DESCRIPTION OF THE TASK: Print the entries verbatim, leaving out the images they contain.

+ + + + + + +

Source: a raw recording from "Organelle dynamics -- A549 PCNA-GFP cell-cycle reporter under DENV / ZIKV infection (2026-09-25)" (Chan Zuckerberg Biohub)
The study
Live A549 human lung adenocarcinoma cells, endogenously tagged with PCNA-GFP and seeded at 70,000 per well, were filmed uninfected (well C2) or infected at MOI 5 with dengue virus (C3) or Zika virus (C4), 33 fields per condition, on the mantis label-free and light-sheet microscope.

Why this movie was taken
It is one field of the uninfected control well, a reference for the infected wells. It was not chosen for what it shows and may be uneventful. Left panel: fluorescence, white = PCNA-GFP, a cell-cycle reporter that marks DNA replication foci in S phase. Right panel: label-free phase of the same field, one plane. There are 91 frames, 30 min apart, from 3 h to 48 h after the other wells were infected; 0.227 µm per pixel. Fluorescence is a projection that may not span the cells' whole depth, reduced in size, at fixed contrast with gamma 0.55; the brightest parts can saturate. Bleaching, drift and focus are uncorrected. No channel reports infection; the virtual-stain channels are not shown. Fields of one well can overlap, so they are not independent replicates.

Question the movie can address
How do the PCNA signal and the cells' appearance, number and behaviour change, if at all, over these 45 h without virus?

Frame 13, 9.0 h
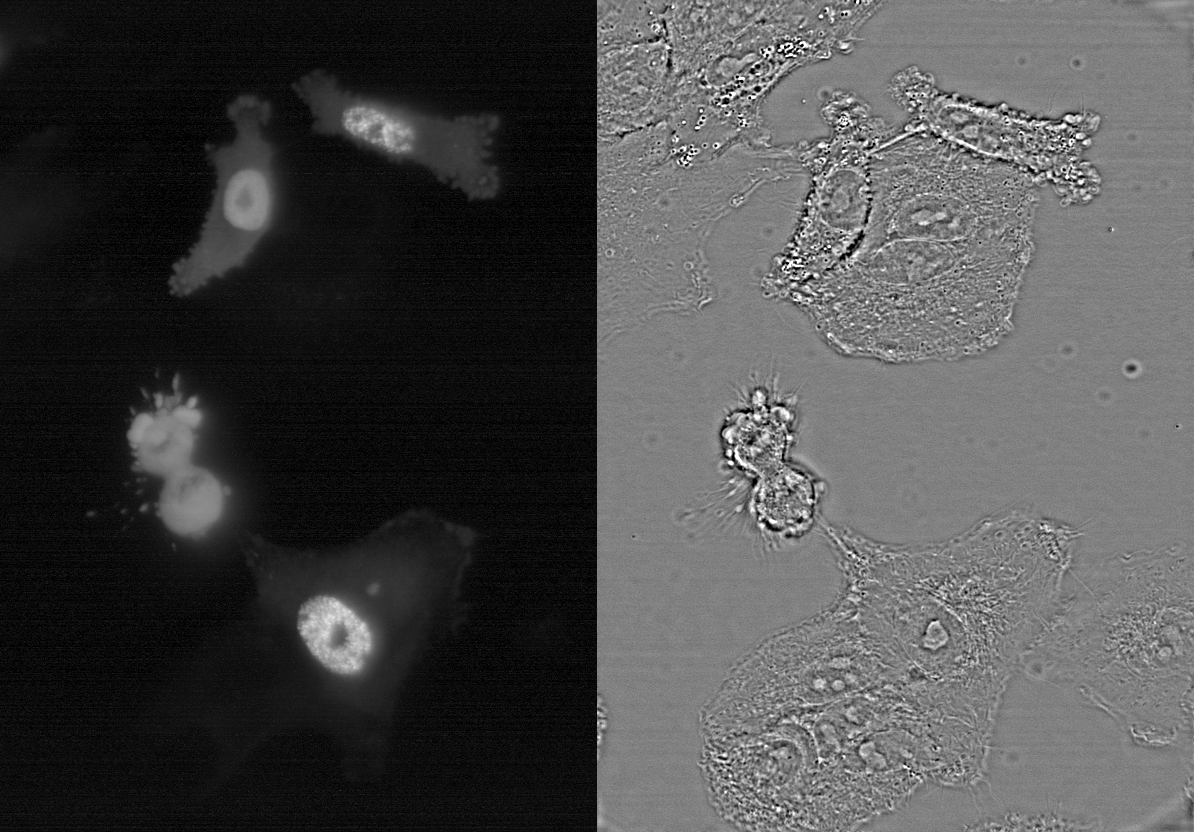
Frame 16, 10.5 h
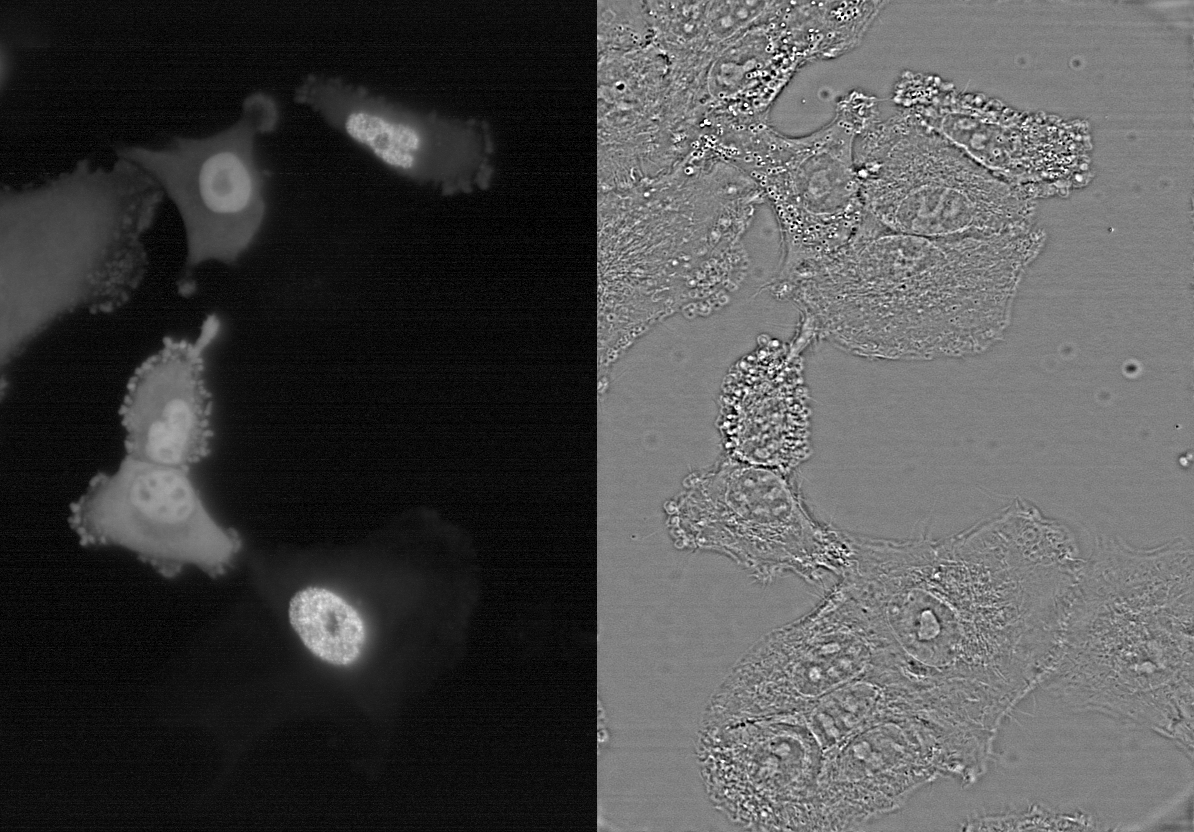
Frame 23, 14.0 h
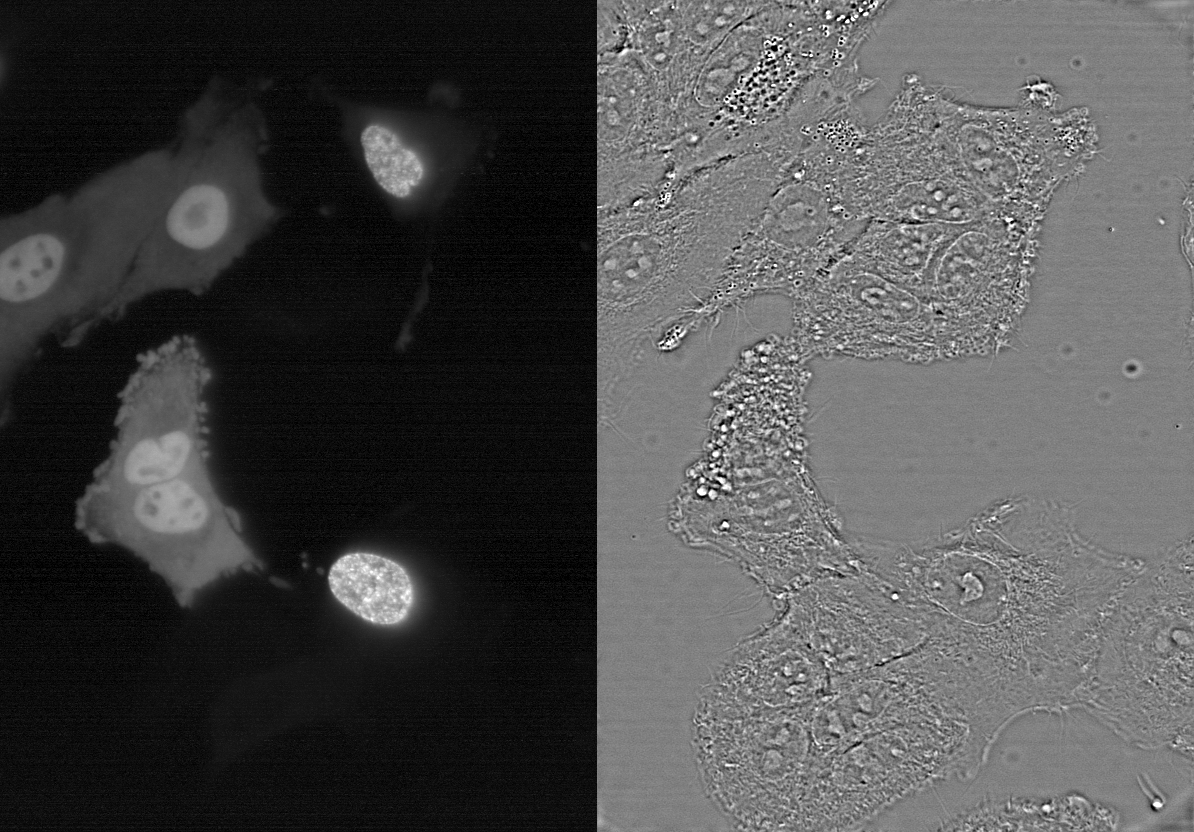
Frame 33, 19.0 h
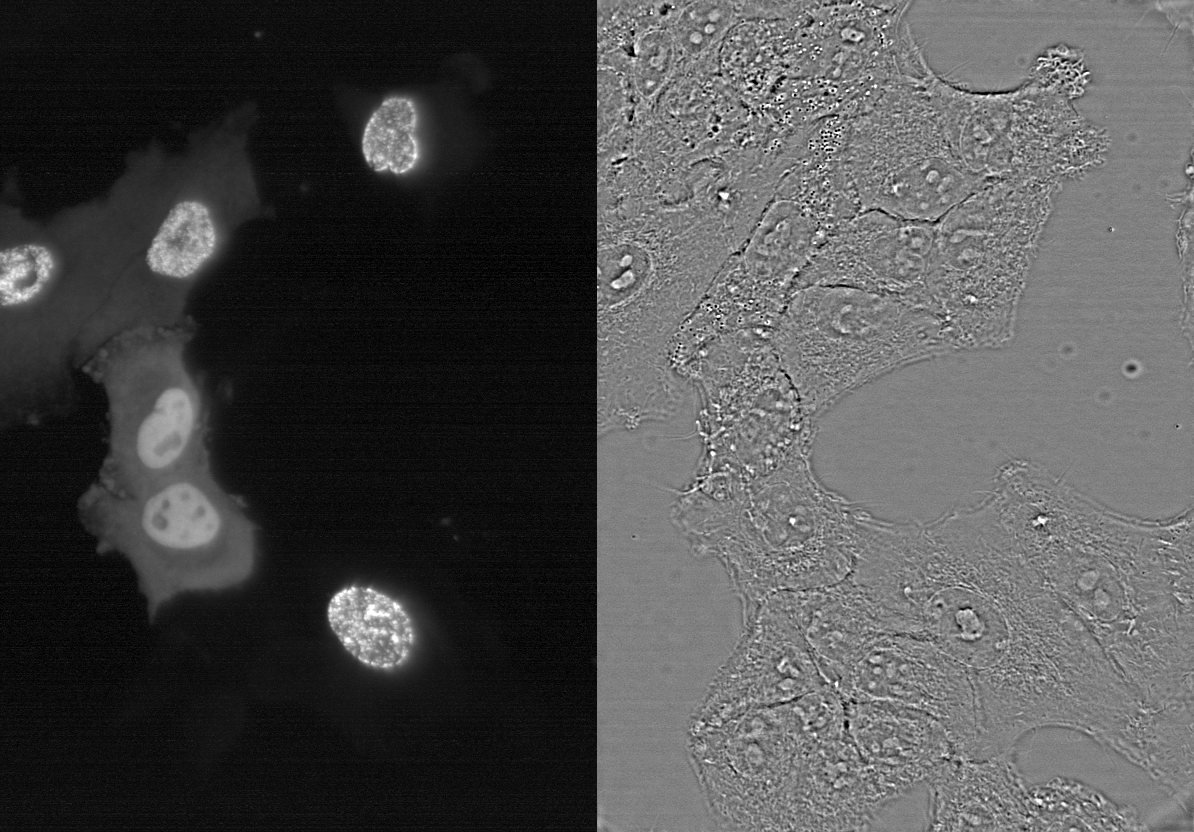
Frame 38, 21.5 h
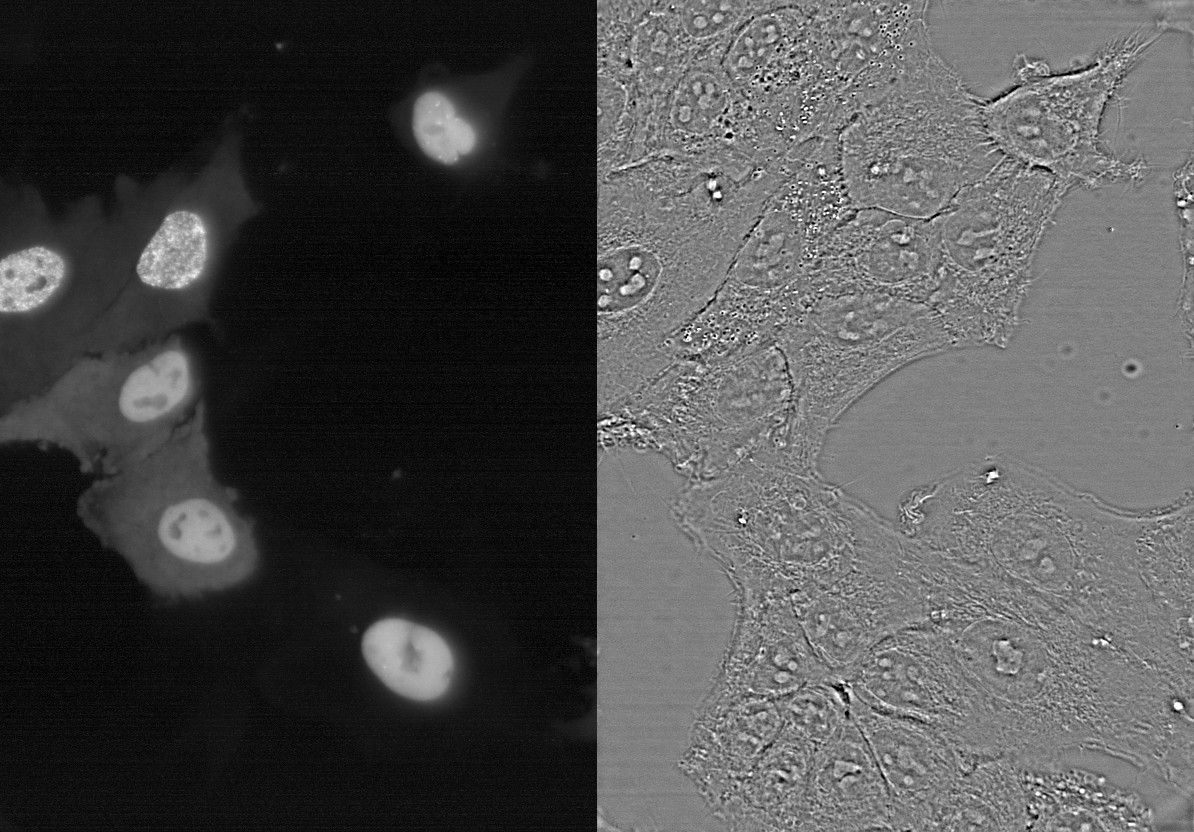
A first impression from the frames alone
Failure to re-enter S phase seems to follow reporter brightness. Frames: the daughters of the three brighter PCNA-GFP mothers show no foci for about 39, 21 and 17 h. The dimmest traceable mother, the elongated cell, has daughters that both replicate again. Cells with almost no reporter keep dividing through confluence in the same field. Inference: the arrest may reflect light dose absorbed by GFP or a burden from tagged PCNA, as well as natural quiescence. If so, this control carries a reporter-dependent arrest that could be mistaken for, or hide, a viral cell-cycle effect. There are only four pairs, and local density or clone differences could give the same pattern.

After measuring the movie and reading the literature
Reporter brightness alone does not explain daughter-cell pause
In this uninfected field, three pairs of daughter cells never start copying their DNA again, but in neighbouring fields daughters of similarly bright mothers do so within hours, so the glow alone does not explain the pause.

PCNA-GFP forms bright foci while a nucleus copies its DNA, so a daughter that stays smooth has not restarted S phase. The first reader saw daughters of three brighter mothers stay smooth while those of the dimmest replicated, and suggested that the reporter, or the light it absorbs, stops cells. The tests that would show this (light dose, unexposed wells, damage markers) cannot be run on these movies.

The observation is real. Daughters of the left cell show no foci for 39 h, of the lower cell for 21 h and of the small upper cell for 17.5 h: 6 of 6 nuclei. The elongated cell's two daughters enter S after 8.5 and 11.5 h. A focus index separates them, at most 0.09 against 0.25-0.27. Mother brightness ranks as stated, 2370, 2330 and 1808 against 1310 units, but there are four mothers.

+ + + + + + +

OUTPUT OF THE EXERCISE:
Source: a raw recording from "Organelle dynamics -- A549 PCNA-GFP cell-cycle reporter under DENV / ZIKV infection (2026-09-25)" (Chan Zuckerberg Biohub)
The study
Live A549 human lung adenocarcinoma cells, endogenously tagged with PCNA-GFP and seeded at 70,000 per well, were filmed uninfected (well C2) or infected at MOI 5 with dengue virus (C3) or Zika virus (C4), 33 fields per condition, on the mantis label-free and light-sheet microscope.

Why this movie was taken
It is one field of the uninfected control well, a reference for the infected wells. It was not chosen for what it shows and may be uneventful. Left panel: fluorescence, white = PCNA-GFP, a cell-cycle reporter that marks DNA replication foci in S phase. Right panel: label-free phase of the same field, one plane. There are 91 frames, 30 min apart, from 3 h to 48 h after the other wells were infected; 0.227 µm per pixel. Fluorescence is a projection that may not span the cells' whole depth, reduced in size, at fixed contrast with gamma 0.55; the brightest parts can saturate. Bleaching, drift and focus are uncorrected. No channel reports infection; the virtual-stain channels are not shown. Fields of one well can overlap, so they are not independent replicates.

Question the movie can address
How do the PCNA signal and the cells' appearance, number and behaviour change, if at all, over these 45 h without virus?

Frame 13, 9.0 h
Frame 16, 10.5 h
Frame 23, 14.0 h
Frame 33, 19.0 h
Frame 38, 21.5 h
A first impression from the frames alone
Failure to re-enter S phase seems to follow reporter brightness. Frames: the daughters of the three brighter PCNA-GFP mothers show no foci for about 39, 21 and 17 h. The dimmest traceable mother, the elongated cell, has daughters that both replicate again. Cells with almost no reporter keep dividing through confluence in the same field. Inference: the arrest may reflect light dose absorbed by GFP or a burden from tagged PCNA, as well as natural quiescence. If so, this control carries a reporter-dependent arrest that could be mistaken for, or hide, a viral cell-cycle effect. There are only four pairs, and local density or clone differences could give the same pattern.

After measuring the movie and reading the literature
Reporter brightness alone does not explain daughter-cell pause
In this uninfected field, three pairs of daughter cells never start copying their DNA again, but in neighbouring fields daughters of similarly bright mothers do so within hours, so the glow alone does not explain the pause.

PCNA-GFP forms bright foci while a nucleus copies its DNA, so a daughter that stays smooth has not restarted S phase. The first reader saw daughters of three brighter mothers stay smooth while those of the dimmest replicated, and suggested that the reporter, or the light it absorbs, stops cells. The tests that would show this (light dose, unexposed wells, damage markers) cannot be run on these movies.

The observation is real. Daughters of the left cell show no foci for 39 h, of the lower cell for 21 h and of the small upper cell for 17.5 h: 6 of 6 nuclei. The elongated cell's two daughters enter S after 8.5 and 11.5 h. A focus index separates them, at most 0.09 against 0.25-0.27. Mother brightness ranks as stated, 2370, 2330 and 1808 against 1310 units, but there are four mothers.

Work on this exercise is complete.